REQUIRED ACTION: Please retype the data below line for line and leave out every picture.

SOURCE MATERIAL:

-- Opening Marker --

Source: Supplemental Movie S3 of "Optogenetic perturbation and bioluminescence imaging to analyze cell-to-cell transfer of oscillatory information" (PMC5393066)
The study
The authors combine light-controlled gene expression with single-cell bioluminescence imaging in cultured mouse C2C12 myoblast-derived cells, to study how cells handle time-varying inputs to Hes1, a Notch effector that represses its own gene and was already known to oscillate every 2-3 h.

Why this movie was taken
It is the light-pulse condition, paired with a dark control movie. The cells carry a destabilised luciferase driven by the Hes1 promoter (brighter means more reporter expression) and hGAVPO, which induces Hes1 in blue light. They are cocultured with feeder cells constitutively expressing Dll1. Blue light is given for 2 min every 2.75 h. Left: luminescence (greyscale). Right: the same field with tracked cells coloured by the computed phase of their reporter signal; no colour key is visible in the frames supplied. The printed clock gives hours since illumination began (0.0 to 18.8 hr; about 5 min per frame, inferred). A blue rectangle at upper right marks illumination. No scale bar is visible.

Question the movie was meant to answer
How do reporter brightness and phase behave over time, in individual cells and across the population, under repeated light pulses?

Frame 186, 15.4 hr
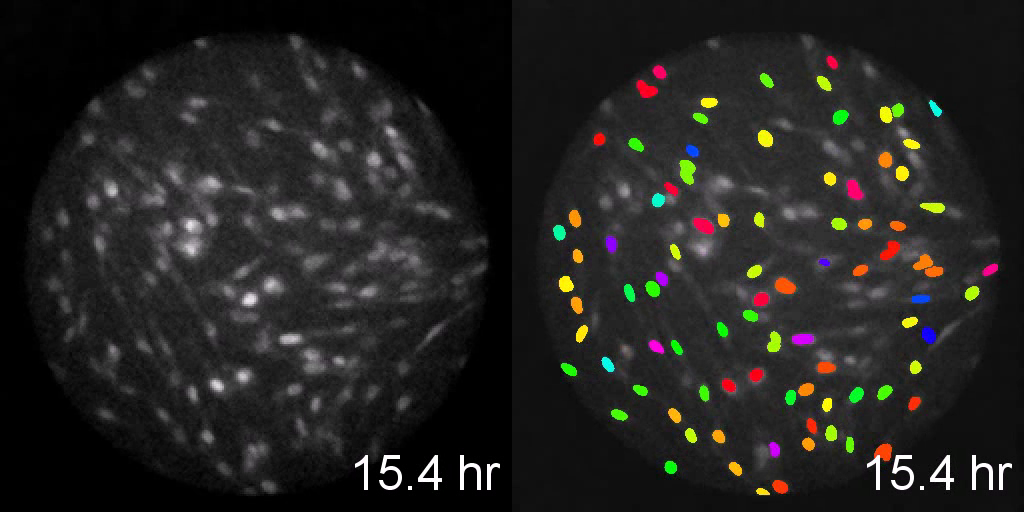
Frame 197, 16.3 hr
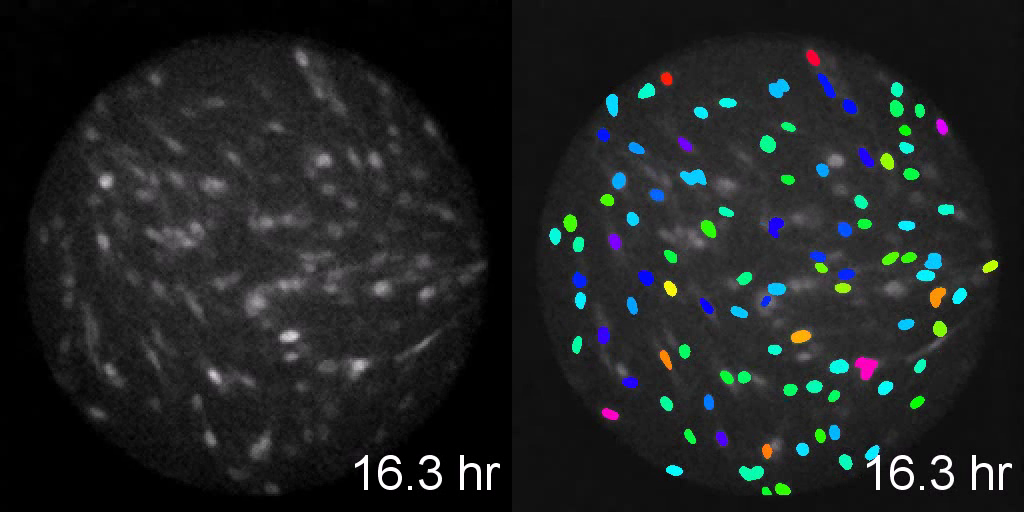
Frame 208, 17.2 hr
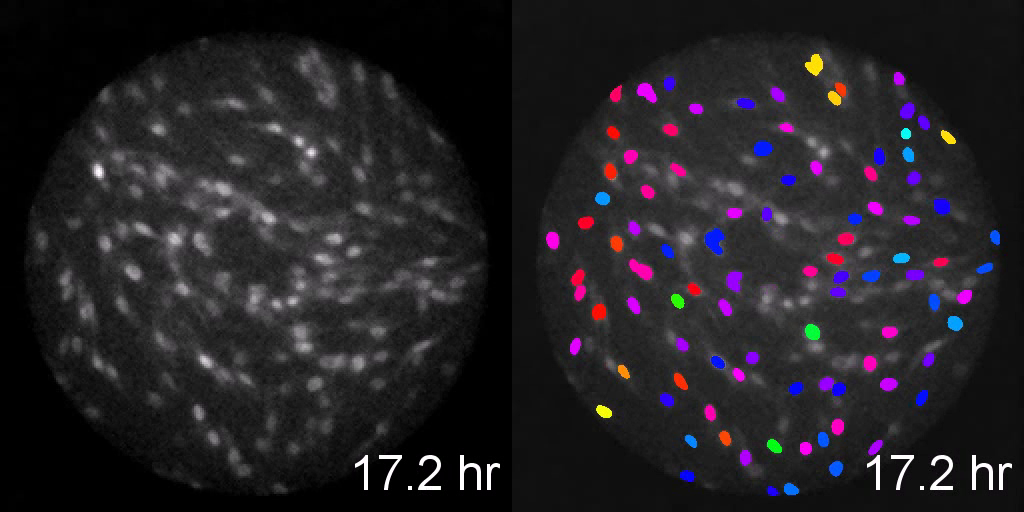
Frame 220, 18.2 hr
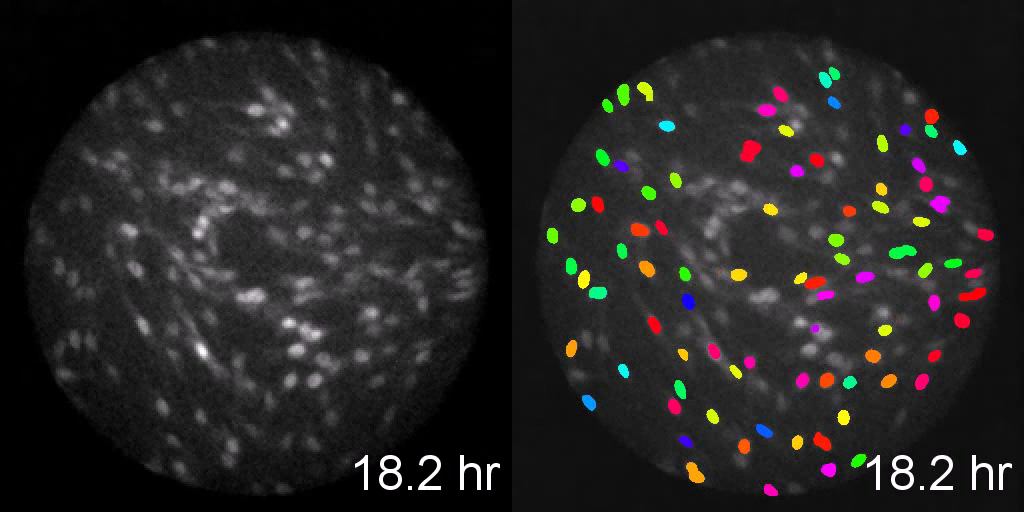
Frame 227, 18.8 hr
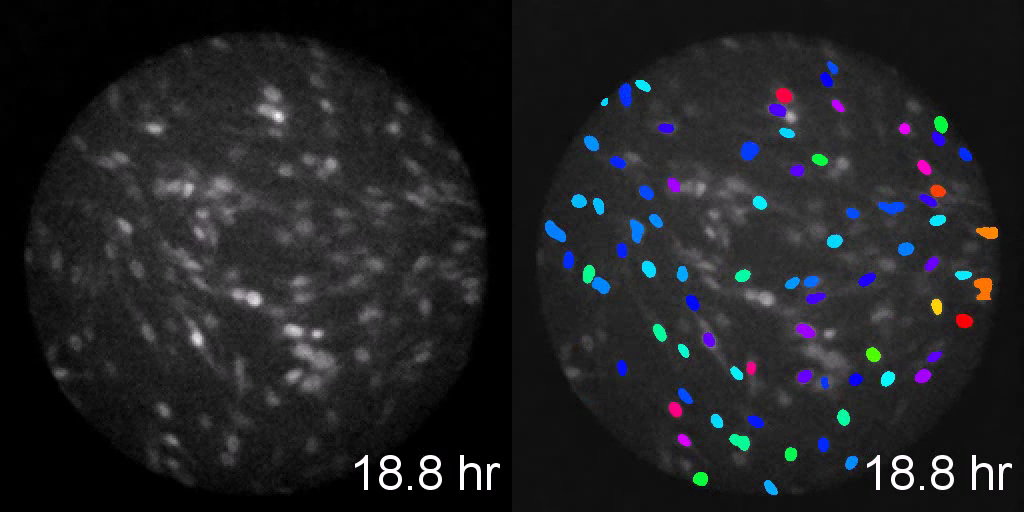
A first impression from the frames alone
Last cycle runs as a left-to-right phase gradient instead of one simultaneous burst. Frames show: at about 16.7 h many left-side cells have left the trough while many right-side cells are still in late decline or trough. At 17.2 h the left edge is near its peak while most of the right is in early rise. At 17.7 h the left is past its peak while the right is approaching it, and at 18.2 h the left is well into decline while many right-edge cells are near their peak. Luminescence agrees, thinning first on the left. The order holds over four sampled times, so the end-of-recording phase artefact cannot explain all of it. Inference: neighbours may share timing through Notch-Delta contact or a shared feeder environment, or light dose or density may differ across the field. All cells received the same pulse times, so light timing alone does not predict an ordered lag. If it is biological, tight global grouping could hide a travelling pattern.

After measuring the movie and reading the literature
Weak left-first timing bias, not a wave
In the last cycle of this light-driven culture, 19 of 27 tracked left-side cells ran ahead of the field average against 12 of 29 on the right, a weak trend within large cell-to-cell scatter that is also hinted at in some earlier cycles and may be chance.

These muscle-derived cells each run a Hes1 rhythm, and light every 2.75 h pulls them into step. The first reader saw the last rhythm pass from left to right. I read phase from colour, tracked cells, and timed peaks and troughs in the raw luminescence.

The claim fails its strictest test: allowing for the choice of cycle, the tilt has p 0.067 to 0.35, and no replicate dish exists. Still, a left-first tendency can be seen. In the last cycle 19 of 27 left tracks, 15 of 40 middle and 12 of 29 right tracks were ahead of the field, a mean lead of about 0.4 h left over right. Raw troughs fell at 16.08, 16.37 and 16.45 h and peaks at 17.41, 17.53 and 17.74 h from left to right, so the phase calculation did not create it.

It does not replace the shared burst. Position explains about 10% of the variation and removing the tilt lifts synchrony only from 0.61 to 0.65. Nor is it confined to the last cycle: troughs near 8 and 11 h lean the same way, those near 13.5 h do not, and cycle 1 has an equal tilt in another direction.

Chance is my leading reading, at about half. Lags persist in the same tracks into the next cycle (63 and 51 tracks), so an accidental imbalance would last. Three results go against me: one value per track from 6.5 h gives p 0.042, the right side slips later from about 13 h, and simulated independent oscillators reached so large a tilt in only 3.7% of runs. A real, slow regional difference is therefore possible, about one in three. Feeder position, light intensity and regional period could not be measured.

The proposed contact mechanism is not supported. Light does not drive the ligand here; constitutive feeders supply it. Close neighbours are not more alike in raw timing (134 trough pairs under 60 px, p 0.41), but this test would miss moderate sharing about half the time. Uneven light is unlikely, since the first pulse shows no left lead and a light-driven reporter peaks together across another dish. The pulsed sender-receiver dish shows no tilt while synchronised; sustained light gives 2 of 17 low p values with inconsistent direction otherwise.

The paper pools cells and never plots phase against position in the figures I opened. The nearest published pattern is the gradient that emerges in entrained segmentation-clock tissue (PMC9560162), which is organised and coupled.

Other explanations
(1) A slow, real regional difference in period or entrainment lag in this dish (feeders, density, cell state): about 34%. For: same sign in most late event sets; left phase nearly constant in the 2.75-h frame while right drifts later from about 13 to 17.5 h; trough order precedes the last pulse at 16.4 h; phase offsets are slightly alike within 100 px (p 0.044). Against: flat at 12-14.8 h; tracked density weakly related to time (rho +0.26 troughs, p 0.03; -0.12 peaks). Feeder positions, medium and natural period by region: untested, cannot be run from the movie.
(2) Uneven blue light or optics: about 9%. For: light came through the microscope excitation path. Against: the first pulse shows no left lead, and Movie 1 bands peak together. No light map, so untested in this dish.
(3) Travelling pattern by Notch-Delta contact: about 4%. For: ordered mean lag. Against: light does not drive Dll1 in this design, constitutive feeders do; near neighbours are not more alike in raw times (25 and 20 pairs under 30 px, p 0.92 and 0.74; 134 and 106 under 60 px, p 0.41 and 0.82). That test is weak: it finds strong local sharing (60% of variance) 85-98% of the time under 60 px but moderate sharing (30%) only 47-63%. It excludes strong, not weak, local coupling.
(4) Phase-processing end artefact as the whole effect: about 3%; raw troughs show the tilt.

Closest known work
Nearest opened: PMC9560162 (passages read). Mouse segmentation clock entrained by periodic Notch-inhibitor pulses; a spatial period gradient and phase waves emerge even after entrainment. Same: external pulses plus position-dependent phase. Different: coupled embryonic tissue with a known axis and an organised pattern. Left as new here, if real: a weak lag across a flat, mixed cell-line culture, cause unknown.
PMC11479589 (passages read): light pulses entrain a bacterial clock and detuned oscillators lock at a shifted phase. Same: how period differences become lags. Different: no spatial order, bacteria.
PMC5393066 (source, passages and figures): same movie, noisy phase model of independent cells, no position analysis.
PMC7984840 and PMC5869006: search abstracts only, not opened; coupled-tissue patterns. Searches for Hes1 and sender-receiver spatial phase in culture found no match.

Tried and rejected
End-of-record phase artefact as the whole cause: rejected, raw troughs near 16 h show the tilt. Edge or focus: radius unrelated to time, |rho| at most 0.07. Brightness: dimmer cells are later (rho -0.23 troughs, -0.32 peaks) and slightly commoner on the right (-0.23, -0.14); a possible confounder, not removed. Saturation 0.3% of pixels, text included. Untracked band fits: leftmost 0.75-0.97 h and rightmost 1.09-1.43 h in cycles 4-7, middle bands unordered; cells drift across bands. Positive controls: an injected 0.5 h per 400 px lag is found 73% of the time, 0.8 h 98%. My first draft used the neighbour test as strong evidence against contact signalling; its control shows it is weak.

-- Closing Marker --

WRITTEN RESPONSE:
Source: Supplemental Movie S3 of "Optogenetic perturbation and bioluminescence imaging to analyze cell-to-cell transfer of oscillatory information" (PMC5393066)
The study
The authors combine light-controlled gene expression with single-cell bioluminescence imaging in cultured mouse C2C12 myoblast-derived cells, to study how cells handle time-varying inputs to Hes1, a Notch effector that represses its own gene and was already known to oscillate every 2-3 h.

Why this movie was taken
It is the light-pulse condition, paired with a dark control movie. The cells carry a destabilised luciferase driven by the Hes1 promoter (brighter means more reporter expression) and hGAVPO, which induces Hes1 in blue light. They are cocultured with feeder cells constitutively expressing Dll1. Blue light is given for 2 min every 2.75 h. Left: luminescence (greyscale). Right: the same field with tracked cells coloured by the computed phase of their reporter signal; no colour key is visible in the frames supplied. The printed clock gives hours since illumination began (0.0 to 18.8 hr; about 5 min per frame, inferred). A blue rectangle at upper right marks illumination. No scale bar is visible.

Question the movie was meant to answer
How do reporter brightness and phase behave over time, in individual cells and across the population, under repeated light pulses?

Frame 186, 15.4 hr
Frame 197, 16.3 hr
Frame 208, 17.2 hr
Frame 220, 18.2 hr
Frame 227, 18.8 hr
A first impression from the frames alone
Last cycle runs as a left-to-right phase gradient instead of one simultaneous burst. Frames show: at about 16.7 h many left-side cells have left the trough while many right-side cells are still in late decline or trough. At 17.2 h the left edge is near its peak while most of the right is in early rise. At 17.7 h the left is past its peak while the right is approaching it, and at 18.2 h the left is well into decline while many right-edge cells are near their peak. Luminescence agrees, thinning first on the left. The order holds over four sampled times, so the end-of-recording phase artefact cannot explain all of it. Inference: neighbours may share timing through Notch-Delta contact or a shared feeder environment, or light dose or density may differ across the field. All cells received the same pulse times, so light timing alone does not predict an ordered lag. If it is biological, tight global grouping could hide a travelling pattern.

After measuring the movie and reading the literature
Weak left-first timing bias, not a wave
In the last cycle of this light-driven culture, 19 of 27 tracked left-side cells ran ahead of the field average against 12 of 29 on the right, a weak trend within large cell-to-cell scatter that is also hinted at in some earlier cycles and may be chance.

These muscle-derived cells each run a Hes1 rhythm, and light every 2.75 h pulls them into step. The first reader saw the last rhythm pass from left to right. I read phase from colour, tracked cells, and timed peaks and troughs in the raw luminescence.

The claim fails its strictest test: allowing for the choice of cycle, the tilt has p 0.067 to 0.35, and no replicate dish exists. Still, a left-first tendency can be seen. In the last cycle 19 of 27 left tracks, 15 of 40 middle and 12 of 29 right tracks were ahead of the field, a mean lead of about 0.4 h left over right. Raw troughs fell at 16.08, 16.37 and 16.45 h and peaks at 17.41, 17.53 and 17.74 h from left to right, so the phase calculation did not create it.

It does not replace the shared burst. Position explains about 10% of the variation and removing the tilt lifts synchrony only from 0.61 to 0.65. Nor is it confined to the last cycle: troughs near 8 and 11 h lean the same way, those near 13.5 h do not, and cycle 1 has an equal tilt in another direction.

Chance is my leading reading, at about half. Lags persist in the same tracks into the next cycle (63 and 51 tracks), so an accidental imbalance would last. Three results go against me: one value per track from 6.5 h gives p 0.042, the right side slips later from about 13 h, and simulated independent oscillators reached so large a tilt in only 3.7% of runs. A real, slow regional difference is therefore possible, about one in three. Feeder position, light intensity and regional period could not be measured.

The proposed contact mechanism is not supported. Light does not drive the ligand here; constitutive feeders supply it. Close neighbours are not more alike in raw timing (134 trough pairs under 60 px, p 0.41), but this test would miss moderate sharing about half the time. Uneven light is unlikely, since the first pulse shows no left lead and a light-driven reporter peaks together across another dish. The pulsed sender-receiver dish shows no tilt while synchronised; sustained light gives 2 of 17 low p values with inconsistent direction otherwise.

The paper pools cells and never plots phase against position in the figures I opened. The nearest published pattern is the gradient that emerges in entrained segmentation-clock tissue (PMC9560162), which is organised and coupled.

Other explanations
(1) A slow, real regional difference in period or entrainment lag in this dish (feeders, density, cell state): about 34%. For: same sign in most late event sets; left phase nearly constant in the 2.75-h frame while right drifts later from about 13 to 17.5 h; trough order precedes the last pulse at 16.4 h; phase offsets are slightly alike within 100 px (p 0.044). Against: flat at 12-14.8 h; tracked density weakly related to time (rho +0.26 troughs, p 0.03; -0.12 peaks). Feeder positions, medium and natural period by region: untested, cannot be run from the movie.
(2) Uneven blue light or optics: about 9%. For: light came through the microscope excitation path. Against: the first pulse shows no left lead, and Movie 1 bands peak together. No light map, so untested in this dish.
(3) Travelling pattern by Notch-Delta contact: about 4%. For: ordered mean lag. Against: light does not drive Dll1 in this design, constitutive feeders do; near neighbours are not more alike in raw times (25 and 20 pairs under 30 px, p 0.92 and 0.74; 134 and 106 under 60 px, p 0.41 and 0.82). That test is weak: it finds strong local sharing (60% of variance) 85-98% of the time under 60 px but moderate sharing (30%) only 47-63%. It excludes strong, not weak, local coupling.
(4) Phase-processing end artefact as the whole effect: about 3%; raw troughs show the tilt.

Closest known work
Nearest opened: PMC9560162 (passages read). Mouse segmentation clock entrained by periodic Notch-inhibitor pulses; a spatial period gradient and phase waves emerge even after entrainment. Same: external pulses plus position-dependent phase. Different: coupled embryonic tissue with a known axis and an organised pattern. Left as new here, if real: a weak lag across a flat, mixed cell-line culture, cause unknown.
PMC11479589 (passages read): light pulses entrain a bacterial clock and detuned oscillators lock at a shifted phase. Same: how period differences become lags. Different: no spatial order, bacteria.
PMC5393066 (source, passages and figures): same movie, noisy phase model of independent cells, no position analysis.
PMC7984840 and PMC5869006: search abstracts only, not opened; coupled-tissue patterns. Searches for Hes1 and sender-receiver spatial phase in culture found no match.

Tried and rejected
End-of-record phase artefact as the whole cause: rejected, raw troughs near 16 h show the tilt. Edge or focus: radius unrelated to time, |rho| at most 0.07. Brightness: dimmer cells are later (rho -0.23 troughs, -0.32 peaks) and slightly commoner on the right (-0.23, -0.14); a possible confounder, not removed. Saturation 0.3% of pixels, text included. Untracked band fits: leftmost 0.75-0.97 h and rightmost 1.09-1.43 h in cycles 4-7, middle bands unordered; cells drift across bands. Positive controls: an injected 0.5 h per 400 px lag is found 73% of the time, 0.8 h 98%. My first draft used the neighbour test as strong evidence against contact signalling; its control shows it is weak.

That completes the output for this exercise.